I wanted to say Yes,
I
can show very just and reasonable cause why we should not be joined. I hardly know this girl. I’ve known her forever, but I don’t know her at all, why are you all rushing us into this? Why are you insisting that I become a man when I’m still not done being a boy, a father when I want to remain a son? Stop them, somebody, I thought,
stop
them! Papa, tell them I’m still your son, tell them there are still a boy’s worlds to conquer, there are still hoptoads to catch.
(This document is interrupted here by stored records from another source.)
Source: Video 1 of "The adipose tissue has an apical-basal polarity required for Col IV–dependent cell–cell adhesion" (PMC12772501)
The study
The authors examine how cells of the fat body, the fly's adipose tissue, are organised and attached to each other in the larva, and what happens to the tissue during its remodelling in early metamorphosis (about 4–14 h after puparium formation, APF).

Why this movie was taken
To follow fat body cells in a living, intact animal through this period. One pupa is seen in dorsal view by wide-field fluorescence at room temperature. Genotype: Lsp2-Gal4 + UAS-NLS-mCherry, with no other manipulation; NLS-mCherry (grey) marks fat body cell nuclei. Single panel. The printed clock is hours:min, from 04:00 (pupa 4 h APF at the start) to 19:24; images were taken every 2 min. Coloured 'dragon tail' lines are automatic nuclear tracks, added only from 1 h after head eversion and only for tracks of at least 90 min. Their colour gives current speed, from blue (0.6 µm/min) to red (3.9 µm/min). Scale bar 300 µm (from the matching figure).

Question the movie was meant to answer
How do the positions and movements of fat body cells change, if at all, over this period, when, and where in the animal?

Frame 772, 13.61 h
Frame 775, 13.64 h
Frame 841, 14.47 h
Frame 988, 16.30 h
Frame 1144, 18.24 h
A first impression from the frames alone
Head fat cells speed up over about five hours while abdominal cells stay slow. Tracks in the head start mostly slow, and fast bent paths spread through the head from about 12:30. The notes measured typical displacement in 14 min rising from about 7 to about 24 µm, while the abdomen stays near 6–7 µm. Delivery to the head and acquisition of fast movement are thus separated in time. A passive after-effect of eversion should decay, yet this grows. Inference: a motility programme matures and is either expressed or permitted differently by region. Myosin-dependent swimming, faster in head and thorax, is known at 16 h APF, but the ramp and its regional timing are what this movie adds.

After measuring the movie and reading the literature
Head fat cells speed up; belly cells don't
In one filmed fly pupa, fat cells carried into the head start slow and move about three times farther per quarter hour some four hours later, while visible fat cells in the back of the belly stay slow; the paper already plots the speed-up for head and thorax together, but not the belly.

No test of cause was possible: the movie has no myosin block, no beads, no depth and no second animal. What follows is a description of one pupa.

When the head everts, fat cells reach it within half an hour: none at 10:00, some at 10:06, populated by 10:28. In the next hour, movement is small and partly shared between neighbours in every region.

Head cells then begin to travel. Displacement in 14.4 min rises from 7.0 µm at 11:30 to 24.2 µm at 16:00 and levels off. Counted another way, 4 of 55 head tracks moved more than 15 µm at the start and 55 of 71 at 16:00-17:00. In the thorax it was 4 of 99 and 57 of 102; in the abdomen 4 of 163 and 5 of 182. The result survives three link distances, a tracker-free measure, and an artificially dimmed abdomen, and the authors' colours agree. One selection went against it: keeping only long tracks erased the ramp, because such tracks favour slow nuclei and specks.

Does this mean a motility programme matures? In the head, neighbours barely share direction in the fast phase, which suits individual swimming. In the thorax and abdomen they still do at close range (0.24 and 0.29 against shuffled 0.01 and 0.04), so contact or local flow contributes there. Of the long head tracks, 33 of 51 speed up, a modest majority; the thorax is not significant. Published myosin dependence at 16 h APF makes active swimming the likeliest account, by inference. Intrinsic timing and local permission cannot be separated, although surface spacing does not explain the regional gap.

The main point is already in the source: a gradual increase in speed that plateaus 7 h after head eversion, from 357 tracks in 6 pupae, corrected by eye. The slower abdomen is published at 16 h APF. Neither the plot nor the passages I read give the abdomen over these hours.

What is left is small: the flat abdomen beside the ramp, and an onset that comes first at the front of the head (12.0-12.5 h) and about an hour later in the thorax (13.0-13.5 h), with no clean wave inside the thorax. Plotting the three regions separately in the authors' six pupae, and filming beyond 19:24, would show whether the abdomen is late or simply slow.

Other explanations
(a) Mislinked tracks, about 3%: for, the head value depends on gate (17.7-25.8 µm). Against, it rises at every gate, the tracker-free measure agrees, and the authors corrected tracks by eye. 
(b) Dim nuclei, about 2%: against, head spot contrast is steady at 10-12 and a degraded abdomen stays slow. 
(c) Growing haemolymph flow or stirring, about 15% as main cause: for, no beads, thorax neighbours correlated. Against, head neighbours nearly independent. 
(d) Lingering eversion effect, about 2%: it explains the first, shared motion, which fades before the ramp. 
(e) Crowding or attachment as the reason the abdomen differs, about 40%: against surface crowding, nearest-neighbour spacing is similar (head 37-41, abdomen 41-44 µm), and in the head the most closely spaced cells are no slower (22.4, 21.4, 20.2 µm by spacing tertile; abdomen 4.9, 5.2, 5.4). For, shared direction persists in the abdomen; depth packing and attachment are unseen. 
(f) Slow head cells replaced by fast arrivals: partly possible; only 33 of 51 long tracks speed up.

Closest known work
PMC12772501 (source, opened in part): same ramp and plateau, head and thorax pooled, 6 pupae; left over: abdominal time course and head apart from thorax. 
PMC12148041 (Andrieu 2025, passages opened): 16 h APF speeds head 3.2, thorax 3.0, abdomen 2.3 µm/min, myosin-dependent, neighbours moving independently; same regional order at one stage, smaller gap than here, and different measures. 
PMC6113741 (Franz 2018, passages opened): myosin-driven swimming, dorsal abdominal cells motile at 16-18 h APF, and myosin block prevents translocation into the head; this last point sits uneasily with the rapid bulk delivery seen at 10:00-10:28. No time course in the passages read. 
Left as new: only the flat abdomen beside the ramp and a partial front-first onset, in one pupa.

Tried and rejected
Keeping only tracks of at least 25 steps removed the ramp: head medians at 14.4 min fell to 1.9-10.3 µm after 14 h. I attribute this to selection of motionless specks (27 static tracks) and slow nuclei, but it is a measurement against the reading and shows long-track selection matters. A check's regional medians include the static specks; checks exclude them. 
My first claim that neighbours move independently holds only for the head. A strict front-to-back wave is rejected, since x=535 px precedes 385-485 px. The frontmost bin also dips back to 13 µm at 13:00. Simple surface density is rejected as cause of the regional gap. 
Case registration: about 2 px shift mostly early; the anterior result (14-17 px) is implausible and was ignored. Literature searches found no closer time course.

“Who giveth this woman to be married to this man?” Reverend Boland asked, and Nancy’s father said, “I do,” gruflly, his two seconds on stage after eighteen years and one month of caring for his Nancy, feeding her, clothing her, loving her, all finished in the two words, “I do,” I give her to be married to this man, I do, his chance to stop it gone, wasn’t
anyone
going to stop it? Reverend Boland put Nancy’s right hand into my own right hand, and suddenly looked very solemn and frightening.
“Bertram Alfred Tyler...”
(My secret gone, he had given away my secret, he had given me one less thing to confide to Nancy, to bind her to me in the night.)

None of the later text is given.